[What you need to do]
Report each line from the listing that the string "Source" appears in.

[Material provided]
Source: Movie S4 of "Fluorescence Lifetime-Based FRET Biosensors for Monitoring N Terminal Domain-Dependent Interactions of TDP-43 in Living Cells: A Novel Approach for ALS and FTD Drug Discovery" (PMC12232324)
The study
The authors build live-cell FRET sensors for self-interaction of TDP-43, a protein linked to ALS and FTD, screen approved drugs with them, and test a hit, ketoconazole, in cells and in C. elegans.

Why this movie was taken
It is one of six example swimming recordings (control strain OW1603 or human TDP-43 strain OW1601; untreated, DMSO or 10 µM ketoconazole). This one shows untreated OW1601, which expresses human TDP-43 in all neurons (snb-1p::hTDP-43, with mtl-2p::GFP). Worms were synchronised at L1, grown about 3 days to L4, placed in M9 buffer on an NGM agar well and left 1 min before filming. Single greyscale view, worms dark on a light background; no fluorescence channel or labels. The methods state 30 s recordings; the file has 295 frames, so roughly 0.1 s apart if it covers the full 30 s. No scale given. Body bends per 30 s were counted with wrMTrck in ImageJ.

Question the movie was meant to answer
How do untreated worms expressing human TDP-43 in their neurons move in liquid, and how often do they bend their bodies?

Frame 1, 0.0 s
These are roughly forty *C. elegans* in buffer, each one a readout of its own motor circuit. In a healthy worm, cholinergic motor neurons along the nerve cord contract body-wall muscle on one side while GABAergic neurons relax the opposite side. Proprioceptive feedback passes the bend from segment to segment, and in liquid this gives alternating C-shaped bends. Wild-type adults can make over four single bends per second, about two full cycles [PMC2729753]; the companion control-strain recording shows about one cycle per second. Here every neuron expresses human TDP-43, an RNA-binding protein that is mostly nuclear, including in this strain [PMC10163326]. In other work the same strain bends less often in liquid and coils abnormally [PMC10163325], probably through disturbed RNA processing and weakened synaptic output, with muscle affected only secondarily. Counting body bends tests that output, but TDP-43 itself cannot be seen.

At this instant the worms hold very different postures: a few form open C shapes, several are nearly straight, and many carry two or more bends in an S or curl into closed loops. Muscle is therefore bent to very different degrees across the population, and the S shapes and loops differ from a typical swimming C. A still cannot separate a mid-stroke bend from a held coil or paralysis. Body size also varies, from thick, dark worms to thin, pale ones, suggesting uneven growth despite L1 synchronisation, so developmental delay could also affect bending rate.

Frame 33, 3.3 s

...

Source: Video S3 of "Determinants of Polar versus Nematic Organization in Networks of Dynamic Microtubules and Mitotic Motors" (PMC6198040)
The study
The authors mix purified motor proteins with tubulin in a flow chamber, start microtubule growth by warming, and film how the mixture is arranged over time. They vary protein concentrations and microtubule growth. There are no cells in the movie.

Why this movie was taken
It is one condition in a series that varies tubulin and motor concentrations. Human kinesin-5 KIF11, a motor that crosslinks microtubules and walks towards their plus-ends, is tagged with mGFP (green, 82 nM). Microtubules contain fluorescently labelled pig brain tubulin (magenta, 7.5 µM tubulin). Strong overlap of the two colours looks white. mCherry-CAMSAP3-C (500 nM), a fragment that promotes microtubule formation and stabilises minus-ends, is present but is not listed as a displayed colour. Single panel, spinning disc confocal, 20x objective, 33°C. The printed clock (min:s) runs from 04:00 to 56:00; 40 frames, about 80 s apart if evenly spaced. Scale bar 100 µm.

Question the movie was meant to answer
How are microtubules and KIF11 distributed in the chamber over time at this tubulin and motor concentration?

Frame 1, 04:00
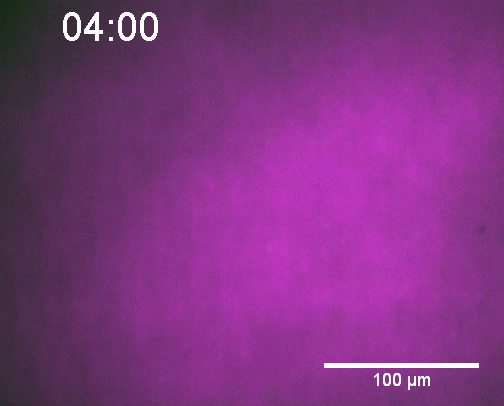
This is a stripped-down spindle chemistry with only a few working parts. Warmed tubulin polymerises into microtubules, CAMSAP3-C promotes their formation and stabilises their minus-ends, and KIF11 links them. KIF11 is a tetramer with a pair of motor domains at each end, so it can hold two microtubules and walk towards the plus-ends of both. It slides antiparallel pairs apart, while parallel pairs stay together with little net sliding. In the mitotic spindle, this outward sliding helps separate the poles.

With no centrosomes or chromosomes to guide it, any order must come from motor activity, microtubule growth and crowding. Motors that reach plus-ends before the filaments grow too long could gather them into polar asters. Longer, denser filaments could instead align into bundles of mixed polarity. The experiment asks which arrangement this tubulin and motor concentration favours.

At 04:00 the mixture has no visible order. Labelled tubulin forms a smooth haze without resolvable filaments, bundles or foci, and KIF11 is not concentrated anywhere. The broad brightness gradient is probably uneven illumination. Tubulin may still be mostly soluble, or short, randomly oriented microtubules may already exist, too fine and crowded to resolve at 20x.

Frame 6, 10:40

--

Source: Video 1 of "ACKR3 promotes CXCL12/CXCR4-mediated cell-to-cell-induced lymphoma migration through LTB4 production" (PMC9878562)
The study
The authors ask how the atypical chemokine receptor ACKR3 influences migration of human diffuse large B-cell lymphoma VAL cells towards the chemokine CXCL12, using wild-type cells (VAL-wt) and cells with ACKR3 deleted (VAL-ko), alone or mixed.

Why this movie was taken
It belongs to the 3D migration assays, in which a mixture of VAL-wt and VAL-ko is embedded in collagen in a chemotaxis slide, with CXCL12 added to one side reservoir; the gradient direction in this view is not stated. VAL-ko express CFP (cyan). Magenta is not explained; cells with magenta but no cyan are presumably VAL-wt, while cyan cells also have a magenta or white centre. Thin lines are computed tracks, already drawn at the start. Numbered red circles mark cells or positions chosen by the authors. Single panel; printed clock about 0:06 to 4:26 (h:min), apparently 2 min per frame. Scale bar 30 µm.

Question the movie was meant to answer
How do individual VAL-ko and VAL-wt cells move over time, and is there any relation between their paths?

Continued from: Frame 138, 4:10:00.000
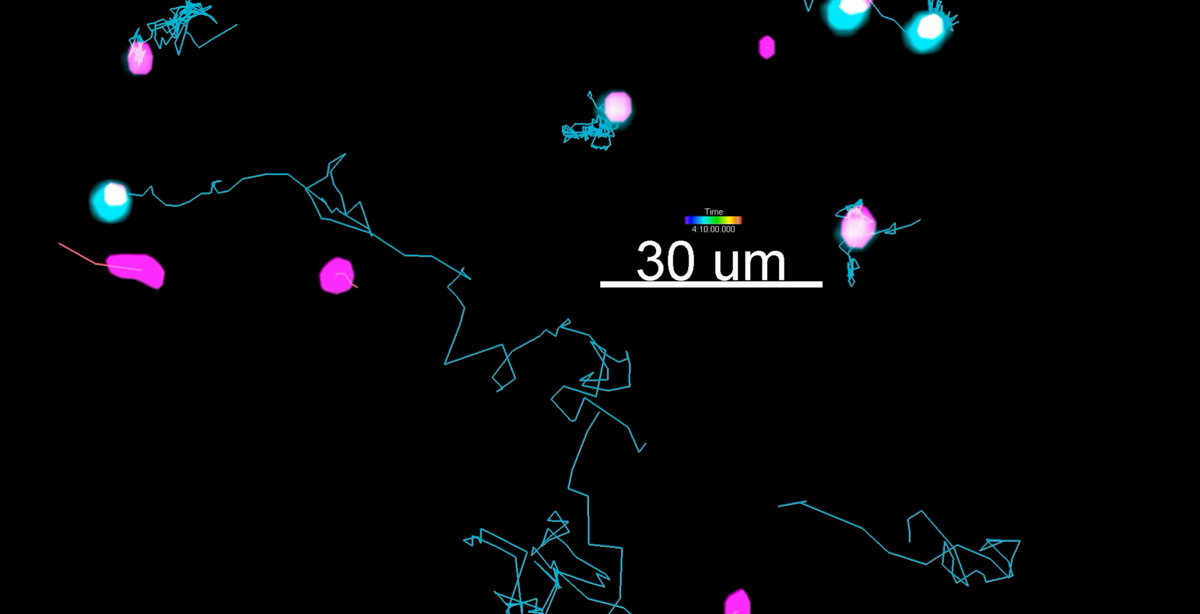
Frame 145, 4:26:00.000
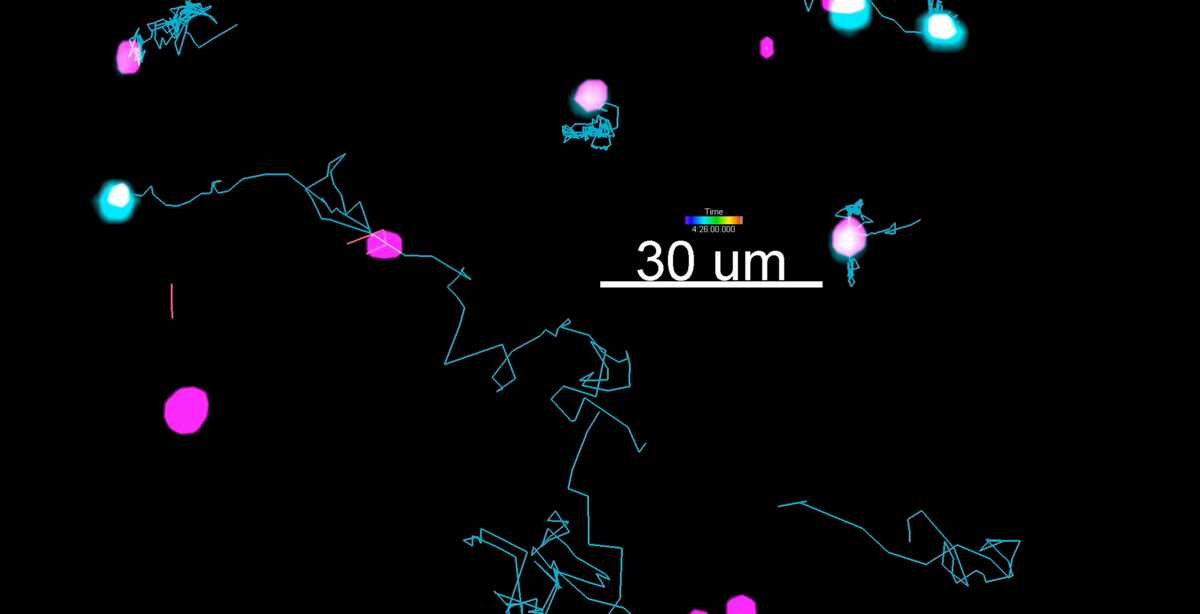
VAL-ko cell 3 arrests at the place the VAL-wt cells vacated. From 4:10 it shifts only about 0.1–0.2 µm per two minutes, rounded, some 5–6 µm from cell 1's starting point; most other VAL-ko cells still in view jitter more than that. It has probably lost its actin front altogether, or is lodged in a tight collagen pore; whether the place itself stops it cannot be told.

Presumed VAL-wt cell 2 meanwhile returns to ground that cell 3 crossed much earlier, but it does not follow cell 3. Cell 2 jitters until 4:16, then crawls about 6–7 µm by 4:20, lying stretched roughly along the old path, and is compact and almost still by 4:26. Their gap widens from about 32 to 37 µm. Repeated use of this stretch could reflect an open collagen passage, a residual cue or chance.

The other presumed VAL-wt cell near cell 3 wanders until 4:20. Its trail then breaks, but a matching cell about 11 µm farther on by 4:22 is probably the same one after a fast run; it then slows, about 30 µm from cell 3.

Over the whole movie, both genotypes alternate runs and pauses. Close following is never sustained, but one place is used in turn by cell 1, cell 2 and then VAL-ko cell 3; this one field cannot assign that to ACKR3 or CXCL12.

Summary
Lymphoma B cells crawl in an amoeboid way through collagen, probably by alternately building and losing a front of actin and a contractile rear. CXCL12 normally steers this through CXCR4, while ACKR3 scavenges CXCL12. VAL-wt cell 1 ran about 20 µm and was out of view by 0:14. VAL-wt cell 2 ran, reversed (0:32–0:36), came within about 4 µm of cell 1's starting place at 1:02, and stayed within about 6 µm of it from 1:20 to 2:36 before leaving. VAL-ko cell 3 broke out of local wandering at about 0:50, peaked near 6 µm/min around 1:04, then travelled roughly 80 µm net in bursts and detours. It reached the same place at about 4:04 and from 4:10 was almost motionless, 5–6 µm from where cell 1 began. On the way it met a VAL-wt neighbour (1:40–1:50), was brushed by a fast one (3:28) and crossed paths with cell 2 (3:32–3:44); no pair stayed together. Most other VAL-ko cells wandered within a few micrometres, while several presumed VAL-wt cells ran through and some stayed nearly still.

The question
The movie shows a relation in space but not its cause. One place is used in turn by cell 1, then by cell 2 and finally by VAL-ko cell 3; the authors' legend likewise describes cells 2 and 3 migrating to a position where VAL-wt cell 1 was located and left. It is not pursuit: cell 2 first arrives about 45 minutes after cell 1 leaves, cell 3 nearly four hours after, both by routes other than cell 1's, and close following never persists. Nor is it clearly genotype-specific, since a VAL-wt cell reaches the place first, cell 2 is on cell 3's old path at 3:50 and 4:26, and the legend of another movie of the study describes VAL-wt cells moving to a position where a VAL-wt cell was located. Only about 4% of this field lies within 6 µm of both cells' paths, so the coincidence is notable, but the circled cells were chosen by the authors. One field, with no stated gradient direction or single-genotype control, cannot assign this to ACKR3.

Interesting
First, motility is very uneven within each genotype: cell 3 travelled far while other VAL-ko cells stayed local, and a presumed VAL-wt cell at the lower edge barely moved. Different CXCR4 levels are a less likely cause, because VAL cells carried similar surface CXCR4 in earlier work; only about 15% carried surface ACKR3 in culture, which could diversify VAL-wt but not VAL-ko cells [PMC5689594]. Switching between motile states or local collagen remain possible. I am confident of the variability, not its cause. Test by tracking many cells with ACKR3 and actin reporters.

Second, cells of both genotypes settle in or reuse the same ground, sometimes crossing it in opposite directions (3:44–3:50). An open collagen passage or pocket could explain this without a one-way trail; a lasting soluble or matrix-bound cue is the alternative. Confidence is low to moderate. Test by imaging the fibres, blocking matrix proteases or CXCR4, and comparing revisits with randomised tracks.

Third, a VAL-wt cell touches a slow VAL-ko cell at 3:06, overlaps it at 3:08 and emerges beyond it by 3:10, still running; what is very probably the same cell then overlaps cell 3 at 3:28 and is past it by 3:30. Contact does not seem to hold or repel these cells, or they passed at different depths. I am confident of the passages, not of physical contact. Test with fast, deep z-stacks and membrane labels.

[Answer section]
Source: Movie S4 of "Fluorescence Lifetime-Based FRET Biosensors for Monitoring N Terminal Domain-Dependent Interactions of TDP-43 in Living Cells: A Novel Approach for ALS and FTD Drug Discovery" (PMC12232324)
Source: Video S3 of "Determinants of Polar versus Nematic Organization in Networks of Dynamic Microtubules and Mitotic Motors" (PMC6198040)
Source: Video 1 of "ACKR3 promotes CXCL12/CXCR4-mediated cell-to-cell-induced lymphoma migration through LTB4 production" (PMC9878562)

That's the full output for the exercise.